Generate two random integers between 1 and N, where N is the length of the first scheduling sequence, and randomly sort the subsequences between the corresponding positions of the two random integers in the random sequence to be mutated, Obtain multiple mutated random sequence sequences;

A preferred sequence is calculated according to the plurality of mutated random sequence sequences, and the preferred sequence is the sequence with the largest fitness value among the plurality of mutated random sequence sequences.

8. The semiconductor manufacturing scheduling method according to claim 1, wherein the training action includes a delivery sequence, a customer level, an arrival time of products from a buffer zone, and an initial sequence of products.

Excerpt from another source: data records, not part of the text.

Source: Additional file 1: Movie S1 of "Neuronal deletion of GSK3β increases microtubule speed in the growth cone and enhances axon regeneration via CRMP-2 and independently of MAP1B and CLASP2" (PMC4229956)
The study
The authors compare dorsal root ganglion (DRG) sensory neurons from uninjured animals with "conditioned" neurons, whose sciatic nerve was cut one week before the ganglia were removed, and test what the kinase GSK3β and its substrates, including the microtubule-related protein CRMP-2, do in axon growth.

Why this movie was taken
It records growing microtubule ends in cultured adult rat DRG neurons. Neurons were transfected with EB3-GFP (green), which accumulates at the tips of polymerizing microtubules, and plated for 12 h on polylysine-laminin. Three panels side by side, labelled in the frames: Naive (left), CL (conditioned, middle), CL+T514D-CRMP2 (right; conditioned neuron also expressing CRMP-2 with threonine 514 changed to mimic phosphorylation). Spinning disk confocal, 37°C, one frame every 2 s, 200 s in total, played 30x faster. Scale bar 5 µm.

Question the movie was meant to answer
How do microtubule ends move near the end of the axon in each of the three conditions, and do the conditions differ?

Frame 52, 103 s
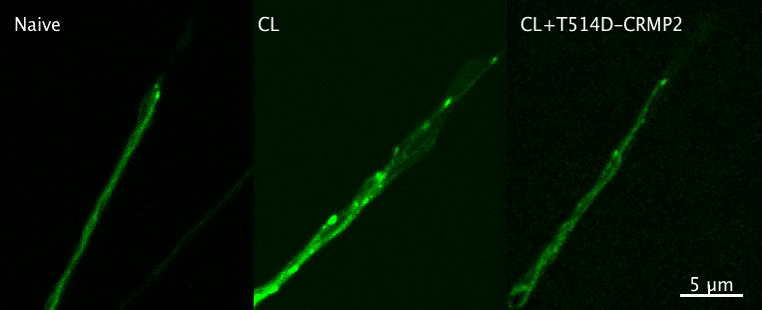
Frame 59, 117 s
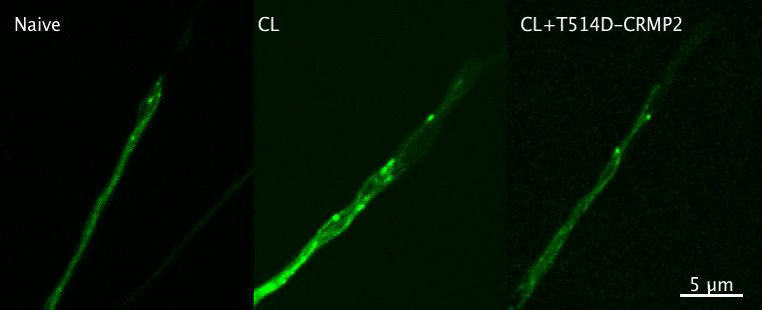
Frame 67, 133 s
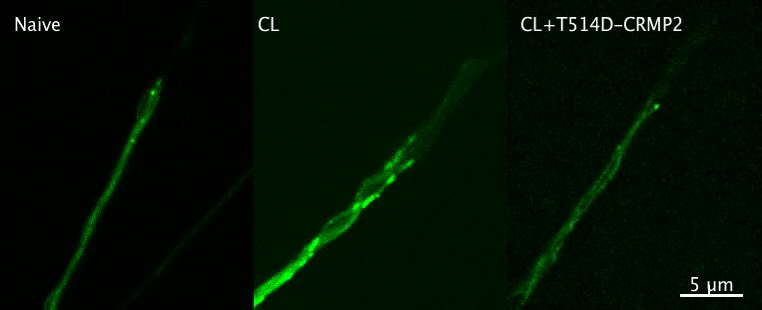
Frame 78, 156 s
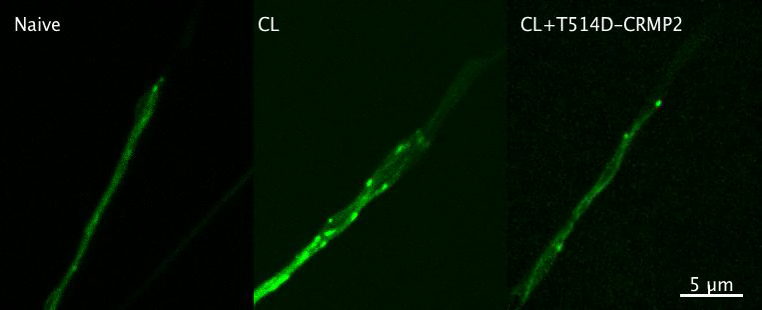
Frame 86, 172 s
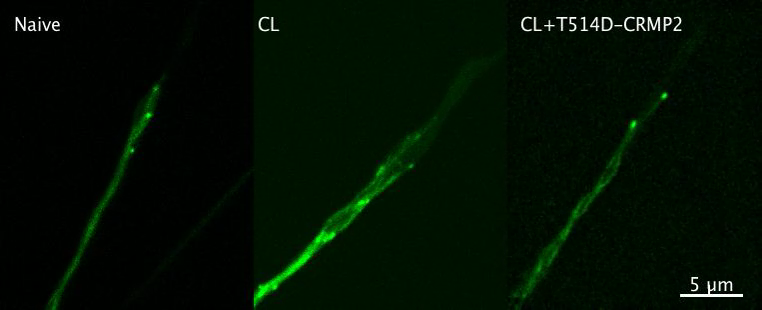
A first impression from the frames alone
The conditioned axon has the most active microtubule ends, yet its microtubule front falls back and does not re-invade. Seen: the foremost EB3 end reaches the base of the faint terminal region at about 95-103 s and is then lost. From about 131 s to the end, the front lies several micrometres behind that point and also behind its position at 0 s. Comets behind the front stay bright and mobile, and the faint terminal region does not visibly pull back. Inference: fast growth of individual ends is separated here from net microtubule advance, perhaps because catastrophes cluster in a distal zone. If so, entry into the terminal, rather than growth speed, would limit extension. Illumination stress or slow defocus of the tip could also produce the retreat, although bright comets just behind it argue against simple bleaching.

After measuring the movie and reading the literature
Microtubule ends withdraw from a still-standing axon tip
In one regrowth-primed rat sensory axon, growing microtubule ends entered the swollen terminal three times and then stopped about 4 µm short for the last 70 s while the terminal stayed in place; only one of two primed axons seen did this, and axons that were not primed did it too.

The decisive tests cannot be run here: there is no tubulin, actin or membrane label, no second light dose, and only two conditioned axons. What follows is about growing ends, because EB3 marks a microtubule only while it grows.

In the conditioned axon of this movie the retreat is real. The foremost end lies at a median 22.7 µm along the axon until 131 s and 18.6 µm after it; it is beyond the neck in 63 of 66 early frames and 0 of 34 late ones. The reader's sequence needs correcting. The pioneer end did not stop at the base of the faint terminal. It crossed to the far corner at about 10 µm/min, stayed some five frames and lost its comet at frame 53. Two more ends then entered, in frames 54-60 and 62-66. Only then does entry cease.

Bleaching and defocus do not explain it: shaft, terminal fill and edge sharpness hardly change, and comets behind the front keep their brightness and width. Two measurements limit the claim. Comet number falls somewhat at 10-17 µm, and weak signal beyond the neck persists at loose thresholds. The terminal stays put, while the neck loses signal and seems to narrow from about 2 to 1 µm.

It is not shown to belong to conditioned axons. Of two, one withdraws and the other, in Movie S2, advances about 16 µm in 770 s. The T514D panel beside it falls back about 4 µm. In other movies, 2 of 10 measured panels withdraw clearly, both naive; 2 do weakly and 6 do not. Counting Movie S1, clear withdrawal occurs in 4 of 10 panels imaged every 2 s and 0 of 3 imaged every 5 s, so light stress remains open, though one 2 s axon advances.

The paper reports faster comets and EB3 nearer the tip in conditioned neurons. In the text and figures I read it does not follow the front over time. A study of 783 DRG growth cones already found that polymerization parameters do not separate extension from retraction, so the general lesson is known. I favour ordinary fluctuation of the splayed array (about 55%), with light stress second (about 25%). Clustered catastrophes, a neck gate, and entry as the limiting step for extension are inference, untested here.

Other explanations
1. Light stress: about 25%. For: of the 10 measured panels imaged every 2 s (S1, S3, S5, S8), 4 withdraw clearly and 2 weakly, 3 hold and 1 advances; of 3 imaged every 5 s, none withdraws and 2 advance; comet number falls somewhat. Against: CL shows no bleaching or comet dimming; S5 lox/lox advances at 2 s. Cell, fluorophore, exposure and clip choice differ; untested.
2. A narrowing neck or contractile barrier blocks entry: about 12%. For: the neck narrows and ends stop just short of it. Against: neck signal falls from about 60 s (644 to 460) while ends still passed, so narrowing may follow microtubule loss. No actin label.
3. Defocus or bleaching of the tip: below 4%.
4. A conditioning-specific separation of growth speed from advance: below 4%. Against: 1 of 2 conditioned axons shows withdrawal, the other advances about 16 µm in 770 s, and unconditioned axons show withdrawal.

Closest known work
Nearest: PMC6056669 (opened by keyword): EB3 tracking in 783 mouse DRG growth cones; polymerization parameters do not differ between extension and retraction. Same: cell type, probe, 2 s interval, and that end dynamics do not set net movement. What is left: ends leaving a terminal that stays in place, with a thinning neck, in 1 conditioned rat axon.
PMC3705140 (opened by keyword): NG108-15 cells; folding actin bundles confine microtubules during a halt of extension. Differs: cell line, actin and lattice labels, visible folding.
PMC7347967 (opened by keyword): review; no matching observation in the passages.
Search abstracts only, not opened: PMC5312526 and PMC3907036 (end proteins prevent axon retraction); PMC5544698 (elongation follows bulk microtubule translocation).

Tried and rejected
Straight-line kymograph missed the bent terminal; a first curved version failed with a script error and was redone. Automatic comet linking gave implausible medians in the naive and T514D panels and was not used to compare conditions. Shrinkage of the pioneer shaft was too faint for a rate. Bleaching, defocus, saturation and splicing rejected as causes in CL. First fronts for S8 control and S8 WT picked up panel features and were repeated with a distal limit. Lower-threshold S2 CL fronts followed noise.

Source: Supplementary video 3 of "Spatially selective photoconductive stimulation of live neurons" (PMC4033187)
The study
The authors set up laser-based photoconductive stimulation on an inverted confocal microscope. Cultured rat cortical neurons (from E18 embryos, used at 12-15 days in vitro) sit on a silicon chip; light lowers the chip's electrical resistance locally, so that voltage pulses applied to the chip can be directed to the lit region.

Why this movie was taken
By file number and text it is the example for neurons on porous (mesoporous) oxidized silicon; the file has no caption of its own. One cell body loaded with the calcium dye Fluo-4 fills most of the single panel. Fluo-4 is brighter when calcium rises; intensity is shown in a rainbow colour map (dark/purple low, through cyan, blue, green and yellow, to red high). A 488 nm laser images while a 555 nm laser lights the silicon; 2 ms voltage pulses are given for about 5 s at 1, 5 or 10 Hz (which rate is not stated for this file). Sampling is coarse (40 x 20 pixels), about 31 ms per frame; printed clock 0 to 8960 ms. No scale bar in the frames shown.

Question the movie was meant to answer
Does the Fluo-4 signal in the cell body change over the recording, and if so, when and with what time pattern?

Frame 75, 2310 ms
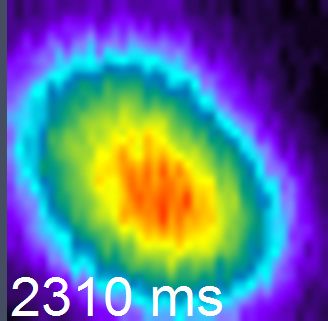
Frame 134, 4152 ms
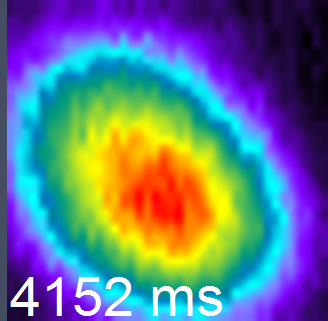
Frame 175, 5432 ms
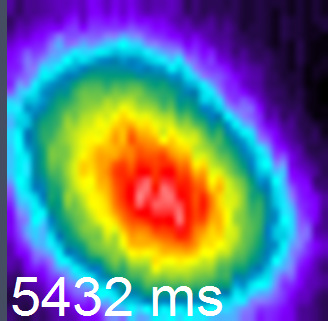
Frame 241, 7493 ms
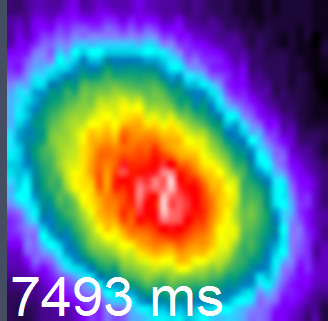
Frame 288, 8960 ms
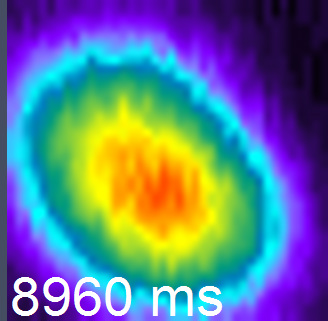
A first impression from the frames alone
The last two calcium bouts change form: a quick step is followed by prolonged filling. Seen: in bouts one to four most of the climb takes about 0.1 s. In the fifth it takes about 0.2 s, with the peak about 0.4 s after onset. In the sixth it takes about 0.35 s and leads into a broad top to about 6.25 s. The unclipped margin shows the same rounded top, so display clipping does not explain it. Known: channel entry during one spike lasts milliseconds, so a 2 ms pulse evoking one spike should not keep Fluo-4 rising this long. Inference: by the fifth pulse the cell may have passed a threshold into after-discharge, a calcium- or NMDA-driven plateau depolarization, recurrent network input, or calcium-induced release from a loaded endoplasmic reticulum. If so, the stimulator is no longer evoking a unit response per pulse.

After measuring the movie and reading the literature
Some pulses make calcium keep climbing afterwards
In this one neuron the first four calcium jumps rise within about a tenth of a second and then decay, but the last two of six stay up or keep climbing for about 0.4 to 0.6 seconds, for a reason the movie cannot show.

What cannot be said comes first: there is no voltage record, pulse log or drug test, so the cause is untested. The measurement concerns one cell, and two of its six bouts.

In that cell the last two calcium rises do differ. In the first four, Fluo-4 climbs in about 0.1 s, peaks about 0.2 s after the trough and falls. The fifth peaks at 0.41-0.47 s and the sixth at 0.56-0.59 s. Clipping is confined mainly to the sixth bout's core. In the unclipped rim, bouts 1-4 keep 66-77% of their early gain at 0.4 s, bouts 5 and 6 keep 110% and 143%. The two are not equally strong. The sixth climbs in every zone. In the fifth, the dimmest rim segment peaks as early as before, at 0.22 s, and is then held up; the later climb is mostly in the core, where diffusion may contribute.

The simplest reading is that excitation outlasted the 2 ms pulse. The idea that a threshold had been passed by the fifth pulse fares badly: 0 of 3 other example cells change late. One of the three, on porous carbonized silicon, climbs slowly after its first two pulses and then gives sharp steps, the reverse order. The polished-silicon and field-stimulated cells never exceed a ratio of 1, although the polished cell is nearly flat in its first two bouts.

Neighbouring neurons are a plausible source. The paper reports that porous chips excite many cells around the target, and late responses to single pulses are known in cultured networks (nearest: PMC4838830; also). Three things speak against it: field stimulation drives neighbours too, with no prolongation in its one example; the averaged porous-carbonized trace has sharp peaks; and the 40-cell average on this substrate has rounded peaks after every pulse without a late switch. Timing irregularity does not help, because two other movies gave larger scatter. An intrinsic plateau, store release, a stimulation fault, slower calcium removal and an unseen focus change remain open.

The paper shows this same cell in Fig. 4L, but only for three pulses, and does not discuss transient shape. What is left as new is a single example of a known kind: fluorescence locked to each pulse need not mean an equal response per pulse. Raw single-cell traces from the 40 cells would show how common it is; glutamate-receptor block with a pulse log would test the cause.

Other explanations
1. Intrinsic plateau or after-discharge (L-type or NMDA): fits, cannot be separated from network input; about 20%. 2. Store release: fits late growth here, but Movie 4 fills slowly before calcium has accumulated, and PMC9795003 found a ryanodine-receptor share with 50 pulses but not 15 pulses at 9 Hz; about 10%. 3. Extra or longer pulses, membrane leak, electrode or laser fault: stimulation was started by hand, no pulse record, voltage set a little below that giving hydrolysis; no obvious sub-steps in the tails, but not excluded; about 15%. 4. Diffusion into the core or nucleus, slower removal, or a focus change, together about 15%. Diffusion is real (core lags even in bout 1) and may supply much of bout 5's late climb, but bouts 1-4 rims fall to 0.55-0.77 while bouts 5-6 rims do not fall. Decay is slower after bout 6 (tau 2.8-4.6 s against 0.9-1.8 s before); slow removal could hold the signal up but not make it climb. Focus is untested. 5. Clipping, colour map or dye saturation: rejected as sole cause, since a monotone transform of one pixel's signal keeps its peak time and the rim is unclipped.

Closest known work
Nearest, opened (passages): PMC4838830, rat cortical cultures give an early direct and a late reverberating response to brief light pulses; same idea that the response outlasts the pulse, but spikes on arrays rather than one soma's calcium. Also opened (passages): PMC4446271, one electrical stimulus evokes 2-5 s reverberation in small networks and up to 300 ms in slices; PMC10170002, single pulses evoke reverberation over 500 ms with a probability below one, as synaptic currents; PMC5567348, single pulses evoke network bursts in rat cortical cultures, some stimuli failing or incomplete; PMC11307552, photoconductive stimulation with Fluo-4 and post-stimulus activity at the stimulus frequency; PMC9795003, delayed nuclear calcium and store contribution with long stimulation. Source PMC4033187 (opened): average traces only. PMC3240185 (abstract only): variable responses to identical stimuli in cortical cultures. What is left as new: one cell whose somatic transient changes from brief to prolonged within a six-pulse photoconductive train; the general phenomenon is known.

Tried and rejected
Clipping as sole cause (rim pixels, peak-time argument, single-segment pixels). Duplicate frames. A general rule that later pulses prolong the response (0 of 3 other cells). A rule for porous chips: 2 of 2 example cells, but in opposite order, and Fig. 4M's mean speaks against it. Absolute dF/F was not used, because the two scales disagree strongly, and the same scales were carried over to the other movies without separate fitting. Onset irregularity dropped as support. Area as a focus test failed, since it follows brightness. A small foot starts about 0.1 s before bout 1's main rise (2.9 SD at 0.53 s, 6.6 SD at 0.59 s), cause unknown. One fit failed on a code error. No call remained for further tests after the request to recheck.

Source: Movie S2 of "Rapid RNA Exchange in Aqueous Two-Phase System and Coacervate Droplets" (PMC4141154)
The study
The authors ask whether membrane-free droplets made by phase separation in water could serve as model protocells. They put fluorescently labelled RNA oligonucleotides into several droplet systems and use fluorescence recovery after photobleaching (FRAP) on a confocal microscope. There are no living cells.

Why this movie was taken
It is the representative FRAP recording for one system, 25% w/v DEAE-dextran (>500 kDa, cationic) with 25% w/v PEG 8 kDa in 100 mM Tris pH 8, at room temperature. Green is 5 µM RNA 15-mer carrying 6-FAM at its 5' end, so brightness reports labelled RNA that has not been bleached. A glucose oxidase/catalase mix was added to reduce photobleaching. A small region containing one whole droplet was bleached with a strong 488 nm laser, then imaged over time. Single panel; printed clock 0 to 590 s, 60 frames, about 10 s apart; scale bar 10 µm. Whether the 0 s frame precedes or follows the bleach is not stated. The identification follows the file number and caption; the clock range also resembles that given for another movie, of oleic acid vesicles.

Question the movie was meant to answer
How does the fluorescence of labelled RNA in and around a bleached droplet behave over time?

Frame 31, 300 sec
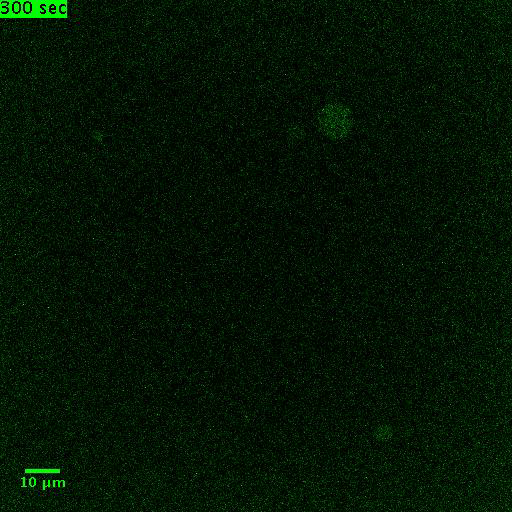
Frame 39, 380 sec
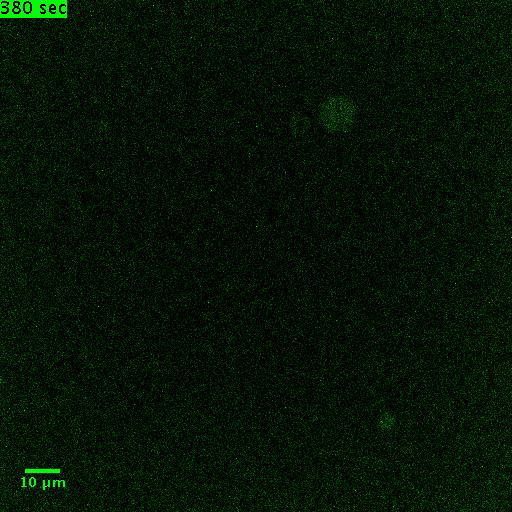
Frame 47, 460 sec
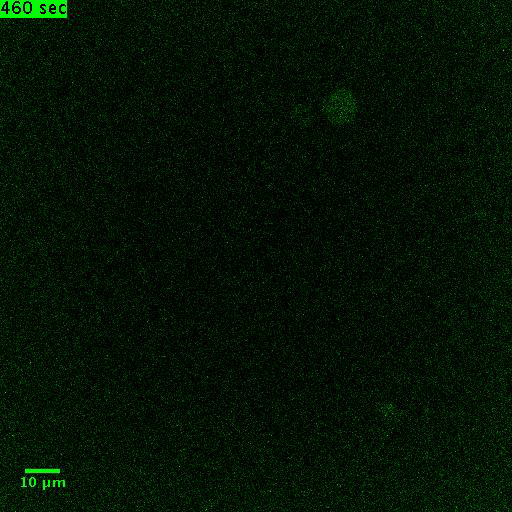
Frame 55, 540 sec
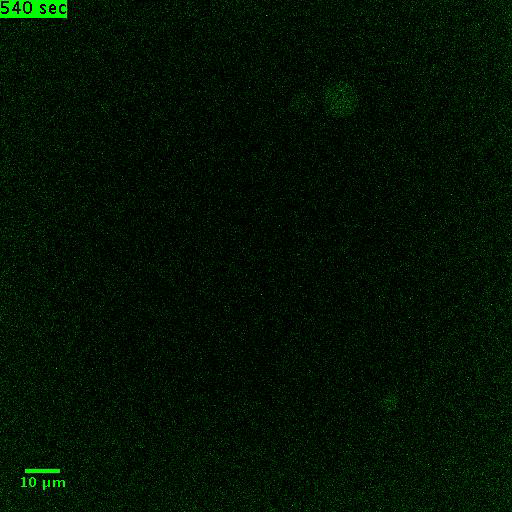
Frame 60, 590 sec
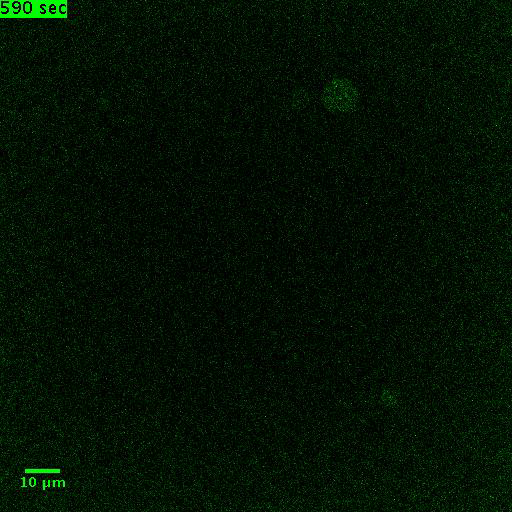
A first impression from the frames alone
One droplet appears hollow: RNA forms a ring around a dimmer core that neither the large droplet nor the small edge droplet shows. The neighbour looks like a faint filled spot early on. Later it looks wider, roughly 5 to 6.5 µm, and a ring is discernible at about 380 s and in several frames from 540 s on, clearest at 550 s. Droplets in one mixture at equilibrium should share a composition, so a ring in only one suggests an enclosed PEG-rich pocket (a droplet within a droplet) or RNA held at an interface. Vacuoles are known in other polyelyte-rich droplets after changes in composition, salt or temperature. The pocket may be old and revealed as the focal plane nears the droplet's middle, or new. A compartment inside a membrane-free protocell model would be notable. The signal is close to noise.

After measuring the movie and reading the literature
One RNA-rich droplet contains a dark, off-centre pocket
When frames are aligned and averaged, one of three measurable RNA-rich droplets shows a dark off-centre pocket, plausibly the other polymer liquid trapped during mixing, since similar dark inclusions appear in another sample of the same paper.

What the core contains, and whether it is old or new, cannot be tested here: no PEG, dextran or enzyme label and no z-stack. What can be tested is the image, and the ring is real.

One of three measurable droplets is hollow. Tracked with a filled-disc template and averaged, frames 37-48 and 49-60 each show a bright crescent round a dark spot, while the bleached and edge droplets are filled. Sixty synthetic filled droplets never gave a dip deeper than 2.1 grey levels; the real one is 5.1. A core chosen in half the frames reappears in the other half.

Two details change the reading. The core is off-centre, with a thick shell opposite, which suits an enclosed pocket better than RNA lining an interface. And it emerges: core signal falls from 91% to 39-49% of shell excess while radius rises from 8.2 to 11.1 px, with controls steady. Had the late hollow shape been present throughout, it would have been obvious early; none of 40 simulations looked as filled or as small as the real droplet in frames 4-24.

Emergence could mean the droplet drifted into the focal plane, or that the pocket grew. Excess signal relative to bulk doubles, more than swelling alone would give, which favours drift. Against drift, shell brightness stays flat rather than rising, and below both controls. I prefer drift only modestly.

The pocket is most simply PEG-rich liquid. The dextran/PEG sample has round dark inclusions in RNA-rich domains, plain in Figs 1a and S7, and the text says vortexing disperses each phase in the other and that DEAE-dextran mixtures coalesce slowly. A trapped pocket is expected; each liquid can have its equilibrium composition while their arrangement does not. That is analogy from another mixture: no other movie shows this one. Faint droplets elsewhere peak at the centre, which is indirect evidence against defocus. A glucose-oxidase-rich core is possible, since that enzyme coacervates with DEAE-dextran and was present, but salt and polymer excess make it unlikely.

The paper shows this neighbour only as a faint spot in Fig. 1b and does not discuss it in the passages read. The nearest result is the paper's own dextran/PEG inclusions; vacuoles and core-shell droplets are known in related systems. What remains new is one small example in DEAE-dextran and its gradual appearance. Labelled z-stacks over time would settle contents and age.

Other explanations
1. Noise or registration artefact: under 2%; excluded by 60 null droplets, half-frame validation and 40 constant-hollow simulations.
2. Pocket of the same liquid newly formed or growing: about 30% overall (the 40% branch above). For: emergence and widening are real; flat shell brightness. Against: neither control changes; slide sealed; the droplet would have to gain RNA. Needs a z-stack; cannot be run.
3. RNA held at an interface: about 4%. Against: eccentric core and one thick side; the other two droplets are uniform to the edge.
4. Third phase or solid inside, for example a glucose-oxidase/DEAE-dextran coacervate poor in RNA, or debris: about 10%. For: 1 mg/mL glucose oxidase at pH 8; the pair coacervates at pH 6.5-8.5 in dilute buffer. Against: 100 mM Tris and large polymer excess; higher ionic strength dissolves it. Needs labelled enzyme; cannot be run.
5. Gas bubble, or shadow of an unlabelled object above: about 6%. Against: the core travels with the droplet. A travelling companion is not excluded.
6. Defocus ring: about 3%. Faint small droplets in S1 and S4 (9 of 9 checked, plus one brighter) peak at the centre; those are other mixtures and in S1 another magnification, so this is indirect.
7. Bleaching footprint: under 2%. Halo fades early; the core strengthens later.

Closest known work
Nearest: PMC4141154 (opened; the source): round dark inclusions in RNA-rich dextran/PEG domains (Figs 1a, S7) and PEG-rich pockets in Fig. 3. Left as new: one such inclusion in a 6 µm DEAE-dextran/PEG droplet, and its emergence over about 5 min.
PMC8179374 (opened by passage): GOx/DEAE-dextran coacervates; shares two ingredients; homogeneous unless ATP/polylysine is added; no PEG or RNA.
PMC12348698 (opened by passage): dextran/PEG droplets armoured with oil; its references list Beldengré et al. 2019 on W/W/W multiple emulsions (title only).
PMC10847435 (opened by passage): core-shell compartments from multiple phase separations driven by evaporation, unlike this sealed slide.
PMC10275875 (opened by passage): dilute vacuoles in DNA droplets, enzyme driven.
PMC4756681 and PMC8894376 (search abstracts only): field-driven vacuoles in polylysine/DNA coacervates; RNA-induced hollow protein condensates.

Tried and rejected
Centred radial profiles underestimate the effect because the core is off-centre. Noise rejected. Tracking blur as the cause of the filled early look rejected. Defocus tested indirectly on faint S1 and S4 droplets. The automatic inclusion count was contaminated by clock and scale-bar text and is not used. No coupling between core position and the direction to the big droplet: core stays near +x while that direction rotates. No hollow DEAE-dextran/PEG/RNA droplet found in eight searches of the open corpus.

9. A semiconductor manufacturing scheduling system for realizing the semiconductor manufacturing scheduling method according to any one of claims 1-8, wherein the system comprises:

a first determining unit, used for determining a mathematical optimization model according to the data scale of semiconductor manufacturing scheduling;

a first computing unit, configured to generate a first scheduling sequence according to the mathematical optimization model, and obtain a second scheduling sequence by iteratively calculating the first scheduling sequence under constraints by the mathematical optimization model , the second scheduling sequence is a scheduling sequence with a maximum fitness value under a constraint condition, and the constraint condition includes a maximum number of iterations;

The second determining unit is used to determine the priority of the target attribute of the product to be processed;

The second computing unit is configured to determine all state parameters of the semiconductor manufacturing environment and the training actions of the second scheduling sequence, traverse each of the state parameters, and determine the corresponding state parameters of the traversed state parameters based on each of the initial strategies All traversal initial strategies; and run the training actions in each of the traversal initial strategies, determine the optimal strategy based on the running results of each of the training actions, and determine the overall target strategy according to the optimal strategy corresponding to each of the state parameters, and Perform simulated production scheduling according to the target general strategy to obtain a third scheduling sequence;

The scheduling unit is used for scheduling operations according to the third scheduling sequence.

10. A computer-readable storage medium on which a computer program is stored, the program being executed by a processor to implement the semiconductor manufacturing scheduling method according to any one of claims 1-8.